7 Ways to Drive Up the Average Ticket
Retailers have three notable ways to increase top line sales: increase price, attract more customers, or get existing customers to buy more items. That’s why a key measure is the average ticket. Defined as the average dollars spent per transaction, it is a reflection of a lot of things done right or wrong in the store.
Here are seven key factors that matter:
1. In-Stock Position
If you don’t have it, they can’t buy it. A recent survey determined that North American retailers together lose $129.5 billion in sales annually due to out-of-stocks. That’s equivalent to 4.1% of sales. Since that field includes many highly sophisticated chains with high-tech inventory systems, we have to assume that the percent of lost sales for independents is likely to be much higher. Home improvement retailers should think in terms of projects, since that’s the way customers shop. That means stocking all of the products customers will need to complete identifiable projects in stocked categories in appropriate quantities. Alternatively, they risk losing the entire sale or at least the opportunity of getting the profitable add-on sales that are needed for the project.
2. Impulse Merchandising
The main objective of every good merchant is to have their customers leave with more in their shopping cart than they came for. Costco is a master of this and has earned the reputation that “any item you go there for will cost you $300.”
An impulse purchase is defined as any purchase a customer makes which was not pre-planned or “on their list”. A 2012 Bank of Montreal study found that the average Canadian spends over $3,700 on impulse purchases a year. Impulse purchases must be seen to be bought, which means they should be prominently displayed in a main aisle, clip-stripped, adjacent to related categories, readily visible at service areas, or at the cash. Ideal impulse items are priced under $10 and are high margin.
I know of one hardware dealer who pulls over a million dollars a year in sales from impulse items in his main aisle. Canadian Tire does a masterful job of filling your shopping cart with items you didn’t know you needed. An 8-store chain in the US Midwest added sidewinders to all of their end caps and filled them with ‘A’ items already merchandised in the store. The average margin on these items was 10% higher than the store average. Sales of these items increased an average of 180%.
3. Attentive Sales Staff
Well-trained sales staff can have a huge impact on the average ticket. Armed with product knowledge, they should have the confidence to engage customers to learn more about the projects they are working on and suggest complimentary add-on items the customer will appreciate. One of the best categories for this is paints. A heads-up sales person can make suggestions for useful sundries while the paint is mixing. This can double the sale at margins exceeding 60% and leave the customer confident that they have all the tools they need to do the job right.

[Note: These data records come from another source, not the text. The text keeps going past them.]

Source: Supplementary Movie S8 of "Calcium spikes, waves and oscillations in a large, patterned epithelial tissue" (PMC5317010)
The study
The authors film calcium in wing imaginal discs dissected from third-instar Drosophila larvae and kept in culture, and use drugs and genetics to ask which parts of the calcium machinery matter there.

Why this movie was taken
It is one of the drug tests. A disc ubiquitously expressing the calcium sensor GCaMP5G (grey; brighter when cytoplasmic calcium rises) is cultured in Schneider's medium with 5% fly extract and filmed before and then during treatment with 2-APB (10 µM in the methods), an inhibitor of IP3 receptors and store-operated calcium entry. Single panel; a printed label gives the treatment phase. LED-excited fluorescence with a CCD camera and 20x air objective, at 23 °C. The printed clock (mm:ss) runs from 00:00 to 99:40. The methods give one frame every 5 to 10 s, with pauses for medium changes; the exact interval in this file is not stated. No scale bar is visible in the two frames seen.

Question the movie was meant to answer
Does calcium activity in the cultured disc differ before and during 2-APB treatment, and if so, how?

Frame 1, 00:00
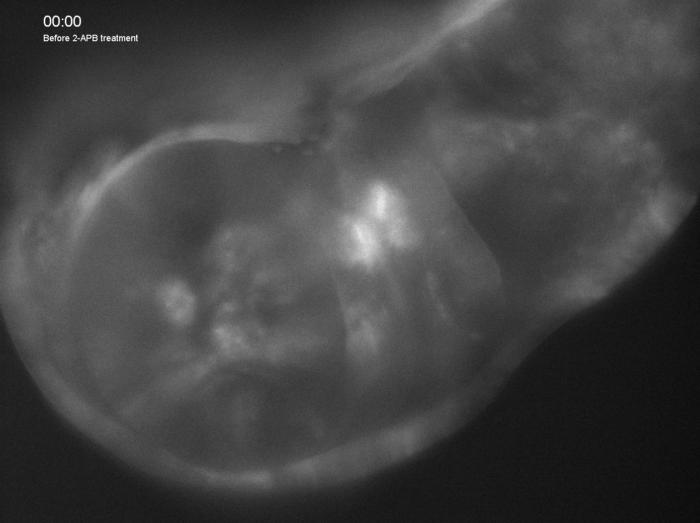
The wing imaginal disc is a folded epithelial sac that will form the fly's wing and part of its thorax. Here the broad rounded end is probably the pouch, the future wing blade, bounded by the curved folds of the hinge, with the notum tapering away beyond them. Its columnar cells are joined by gap junctions and overlain by a thin peripodial layer. In other work on this tissue, agonists in fly extract are thought to activate phospholipase C (PMC8601605), and slow calcium waves need the IP3 receptor on the endoplasmic reticulum, the SERCA pump and the gap-junction protein Inx2 (PMC4980486). 2-APB is used here to block release through IP3 receptors and store-operated refilling, although in several vertebrate lines 10 µM strengthens that refilling rather than blocking it (PMC7460636). This untreated phase is the baseline.

At this moment calcium is unevenly distributed. GCaMP5G is brightest in a few adjoining patches near the hinge folds, with weaker patches within the pouch, while most of the epithelium sits at a dim, even level. The patches look many cells wide, which fits local groups of coupled cells with raised calcium rather than a disc-wide wave. One frame cannot show whether they are transient or sustained, and the bright rim and folds probably reflect tissue seen edge-on, where more sensor overlaps, rather than higher calcium.

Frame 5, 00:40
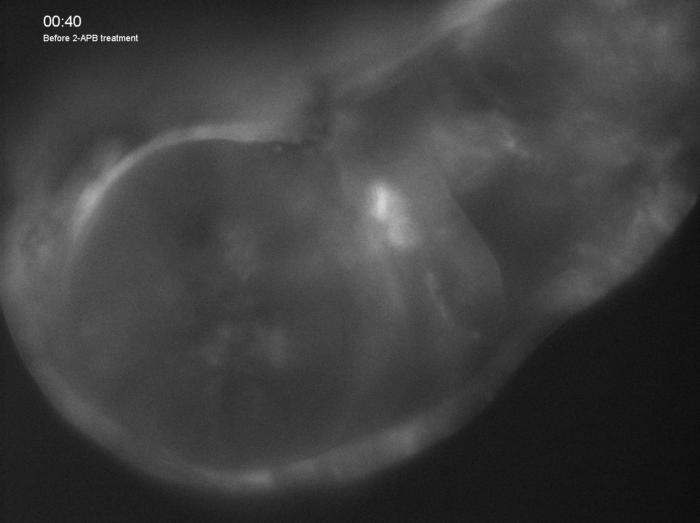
The pouch cells are clearing calcium, so most of the patches at the start were transients lasting tens of seconds. The brightest pouch patch breaks up and fades within about 30 s, while weaker patches appear beside it and farther across the pouch, then dim too. By 00:40 only faint islands remain. This staggered timing suggests that small groups of cells fire and recover somewhat independently. Some activity may pass to neighbours through gap junctions, but no continuous front crosses the pouch.

Recovery probably reflects IP3 receptors closing while SERCA and plasma-membrane pumps remove calcium. It cannot be due to 2-APB, which has not been added. Bleaching alone is unlikely, because the brightest pouch patch loses about a third of its signal while the rim loses less than a tenth.

In the hinge, two patches fade, but the one nearest the notum persists throughout. Those cells may have sustained release or entry, or slow clearance. Part of the glow is probably ordinary tissue structure, because the hinge band is also bright at rest in other discs of this study, including one cultured without fly extract. The baseline therefore fluctuates, and a brief quiet spell under the drug would not by itself show inhibition.

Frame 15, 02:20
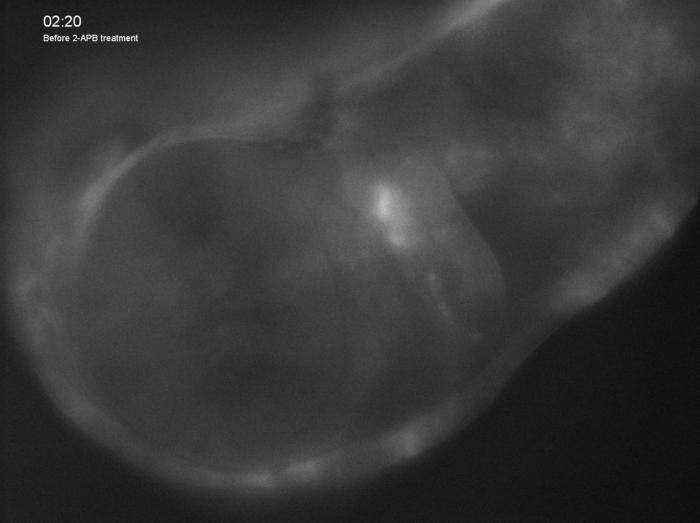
The pouch has entered a quiet phase between calcium transients. Its last small active groups shrink and fade in place by about 01:10 to 01:30, and no clear new patch or wave follows through 02:20. These cells cleared their calcium without recruiting neighbours, so gap-junction coupling alone did not sustain spread. The pause could be a refractory period, with IP3 receptors recovering and stores refilling, or IP3 may simply be below threshold. GCaMP cannot separate these, and the drug is still absent.

The whole disc is settling. Quiet pouch cells lose about a fifth of their signal by 01:20 and then hold level, which fits recovery from a calcium rise present when filming began better than steady bleaching. The hinge group remains the brightest site but also dims by nearly a fifth, so its calcium is probably falling slowly rather than holding. A small bright spot in the notum beyond the hinge fades. Short segments of the lower pouch margin brighten modestly, possibly local calcium rises, while the opposite rim dims.

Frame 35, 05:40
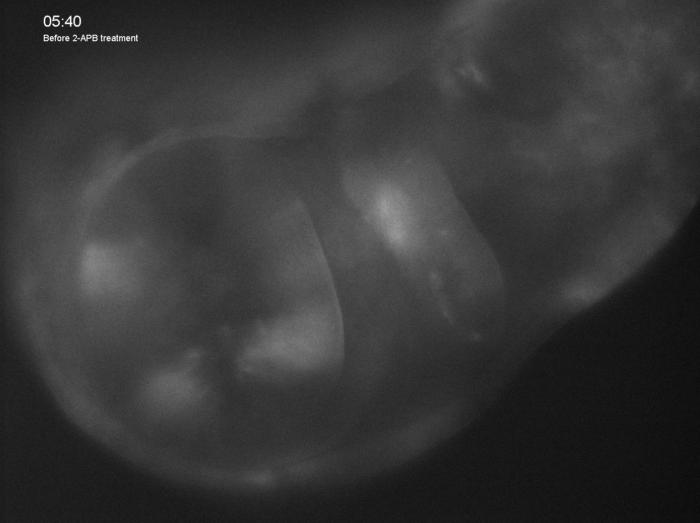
The pouch has left its quiet phase and is firing again, with drug still absent, so the earlier pause of about a minute and a half was part of its normal cycling. A small cell group beside the dark upper wedge starts at about 02:50, stretches to the hinge-side fold by 03:10 and forms a broad patch by 03:30. It then retracts to its inner end, is largely cleared by 04:00, and flashes there again at 04:20. Cells along the fold and a separate group below them fire from about 04:40. The lower group enlarges from 05:10, mainly toward the fold, while two distant groups light up across the pouch. This local spread suggests regenerative IP3-receptor release, helped by gap junctions passing IP3 or calcium. The distant groups probably started independently, since no front is seen linking them.

The signal ends sharply at the fold, as pouch waves also do at the dorsal hinge folds of a young disc in this study. Coupling may be weaker there, or the neighbouring tissue may simply lie at another depth.

The hinge group remains raised but dimmer, and a small notum group has brightened. The bright lower-margin segments mostly faded, consistent with brief local transients.

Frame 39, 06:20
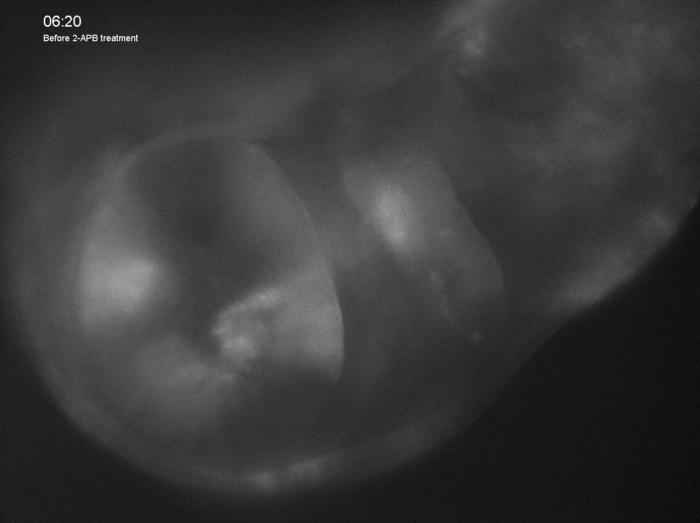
The pouch cells are now recruiting their neighbours, so these transients have become slow, spreading calcium waves while the drug is still absent. The group against the fold advances over about 40 s along the fold and inward, with a bright, ragged edge by 06:10 to 06:20 and slightly dimmer cells just behind part of it. Its opposite border barely moves. On the far side of the pouch, another group enlarges and its peak shifts inward. The lower group broadens toward the fold-side group but dims, leaving a narrow gap at most.

A sharp edge that stays bright suggests regenerative release, with each cell's IP3 receptors triggered by IP3 or calcium from its neighbours, rather than passive dilution from one source. The unequal directions may reflect refractory cells, uneven IP3 or local coupling. Weaker signal also extends up both flanks of the upper pouch to its rim, so activity now frames the dark upper wedge, which itself barely rises.

The hinge group changes little, while short lower-margin segments brighten again. Baseline activity thus includes both local transients and spreading waves, two behaviours to compare under 2-APB.

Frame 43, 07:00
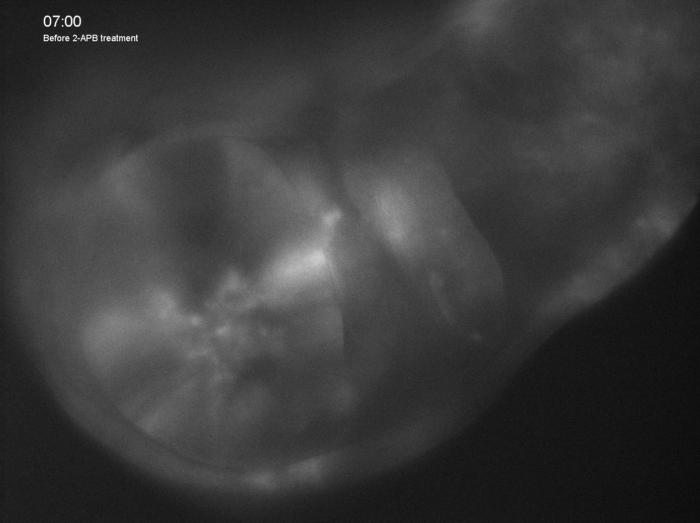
The separate active groups in the pouch have joined into an irregular belt of raised calcium, still without drug. By 06:50 the far-side group has extended inward and toward the lower pouch, meeting the central cells, while the lower group has spread to the pouch margin. The gap between the lower and fold-side groups has closed.

Activity is also moving on rather than simply accumulating. Cells that were bright at 06:20 in the far-side group and the lower fold-side group dim as neighbours rise, and by 07:00 the strongest signal is a band farther up the fold. This front-and-recovery pattern supports regenerative IP3-receptor release relayed through gap junctions, with pumping and receptor inactivation probably restoring calcium behind it.

The upper central pouch stays dim although active cells border it, perhaps because it is refractory or has too little IP3. A small bright spot and diffuse signal appear at the fold, so that boundary may not be a complete block, although overlapping tissue makes this uncertain. The hinge group persists, somewhat dimmer.

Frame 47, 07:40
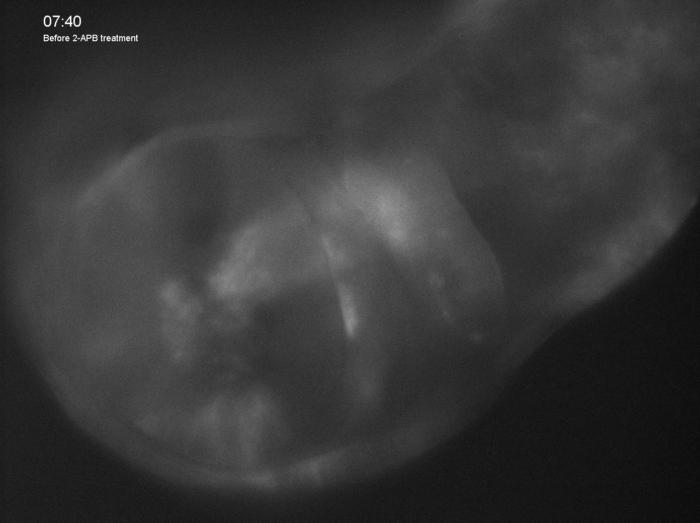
The calcium belt is now breaking up into moving fronts, still without drug. Cells in the far-side group and along the lower fold dim, while the fold-side wave advances into upper-central pouch that was quiet at 07:00. Its trailing border clears as its front advances, leaving by 07:40 a broader, dimmer sector with a fairly sharp inner edge. Recovery behind an advancing front favours relayed IP3-receptor release over spreading from one source. The fading peak may mean less release per cell, perhaps from less IP3 or partly depleted stores. The darkest wedge of upper pouch still does not join.

Cells at the fold also fire: signal appears on its hinge side by 07:20 to 07:30, then a narrow bright strip extends along it toward the lower margin. The fold is therefore probably not a complete block, though a separately triggered or overlying cell layer could look similar. The hinge group brightens toward its pouch-facing end, possibly recruited by this wave. A separate patch near the lower pouch margin persists.

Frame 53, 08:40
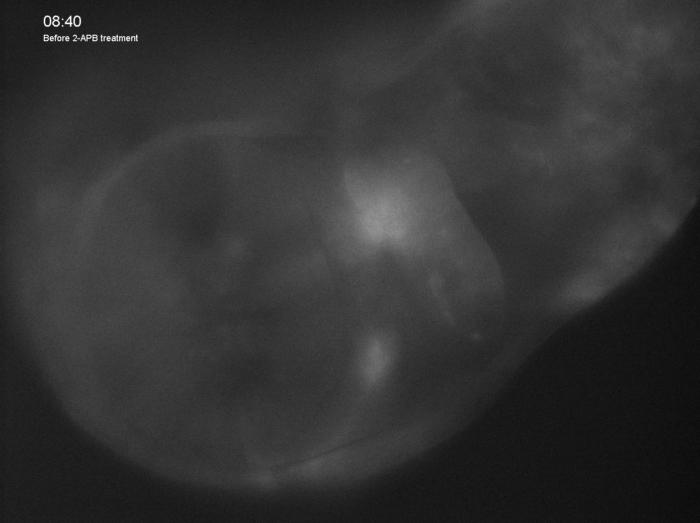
The pouch wave is dying out while a separate wave continues in the hinge fold, still without drug. The fold-side wave clears from behind, leaving a ragged central island at 07:50 to 08:00 that shrinks almost to nothing by 08:40. The far-side group fades by about 08:10 and the lower group by about 08:30. The island borders the dark upper wedge, which never joins, so the front probably failed to trigger release there. Low IP3 or weak coupling are possible reasons, and the cells behind may be refractory.

In the fold, the strip's peak moves toward the lower margin, brightens again at 08:20 and ends as one compact patch, with a faint band curving on to the margin from about 08:10. Renewed brightness during travel favours regenerative relay along the fold. The adjacent pouch stays quiet, perhaps because it fired recently or couples weakly across the fold.

The hinge group becomes more compact toward the pouch and stays bright, so it follows a different time course from the pouch.

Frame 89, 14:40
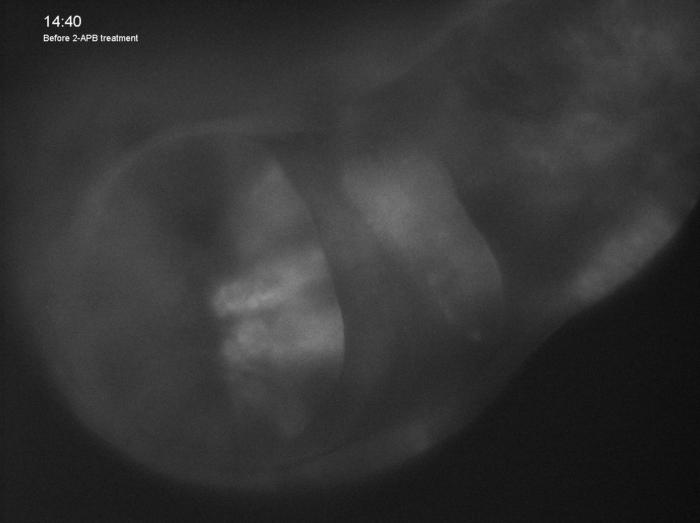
The pouch has recovered from its second quiet phase and launched a new wave, still without drug. The fold signal spreads on to the lower margin by 09:00 and clears by about 10:00. Pouch cells then rest from about 08:50 to 13:00, apart from one or two tiny, brief spots, longer than the first pause. IP3-receptor recovery, store refilling or slow IP3 build-up could set the delay.

A small group beside the dark upper wedge fires at 13:10 and becomes a band reaching the fold by 13:30. This is close to where the 02:50 activity began, so that site may be unusually excitable. One limb of the front then climbs the fold to the upper rim by 14:00, while a weaker one moves downward. A separate group lower down enlarges toward it, and far-side cells fire briefly from about 13:50 to 14:30. By 14:40 the approaching groups form two bright bands side by side. Spread in several directions from several starts argues against one fixed pacemaker. The inner edge again excludes the dark upper wedge, suggesting a local barrier, low excitability or weak sensor signal.

Notum-margin cells fire by 09:00, fade by 11:00, fire anew at about 13:10 and spread their signal along the margin. The hinge group dims and broadens, so its elevation is prolonged but not fixed.

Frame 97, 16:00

4. Handy Baskets and Buggies
Customers can’t buy what they can’t carry and will head straight for the cash when they start dropping items. A 7-store hardware chain in Florida increased the number of baskets available at the front of the store and in several other strategic locations (e.g. the Electrical and Plumbing aisles). They also asked employees to offer baskets to customers entering the store. This simple change increased the average tickets in all 7 stores and by a range of 10 to 30%.
5. Clean and Appealing Ambiance
The longer a customer stays in the store, the more they will see and the more they will buy. This makes ambiance important. A recent study determined that 93% of U.S. consumers would stop visiting a retailer if they experienced some unpleasant issue with the store. A general bad odor would drive away 78% of consumers, and dirty restrooms would deter 66% from visiting again. Clear aisles, polished floors, faced-up and dust-free merchandise all set the right tone. Adding non-intrusive background music is easy, with many services available today, and does a lot to raise the spirit of staff and customers. Make sure your signage is crisp, clear, and looks professional.
6. Encouraging Store Layout
Expose customers to as much merchandise as possible. That means moving service desks farther back into the store and running as many aisles perpendicular to the main traffic areas as possible. Costco puts its fresh foods at the back of the store for a reason, as customers need to pass by a wide array of tempting merchandise on the way in and again on the way out. Make sure products are easy to find so that the time customers have to spend in the store is most productive. That means proper directional signage and well thought out product adjacencies to encourage a more complete sale.
The last way to increase the average ticket goes back to pricing. In 1999 at the height of increasing competition from Home Depot, Toronto-based Lansing Buildall staff were defensive and gun shy about pricing and the impact of the Depot price guarantee. They decided to do a thorough price check and quickly realized that, beyond the top 100 items, they were priced lower on a wide range of items. So, they increased their prices to match on several thousand SKU’s. Not one customer noticed (at least to their knowledge) and they increased the overall margin by almost 2 points, raising both the average ticket and the bottom line. They then reassured staff they had nothing to worry about.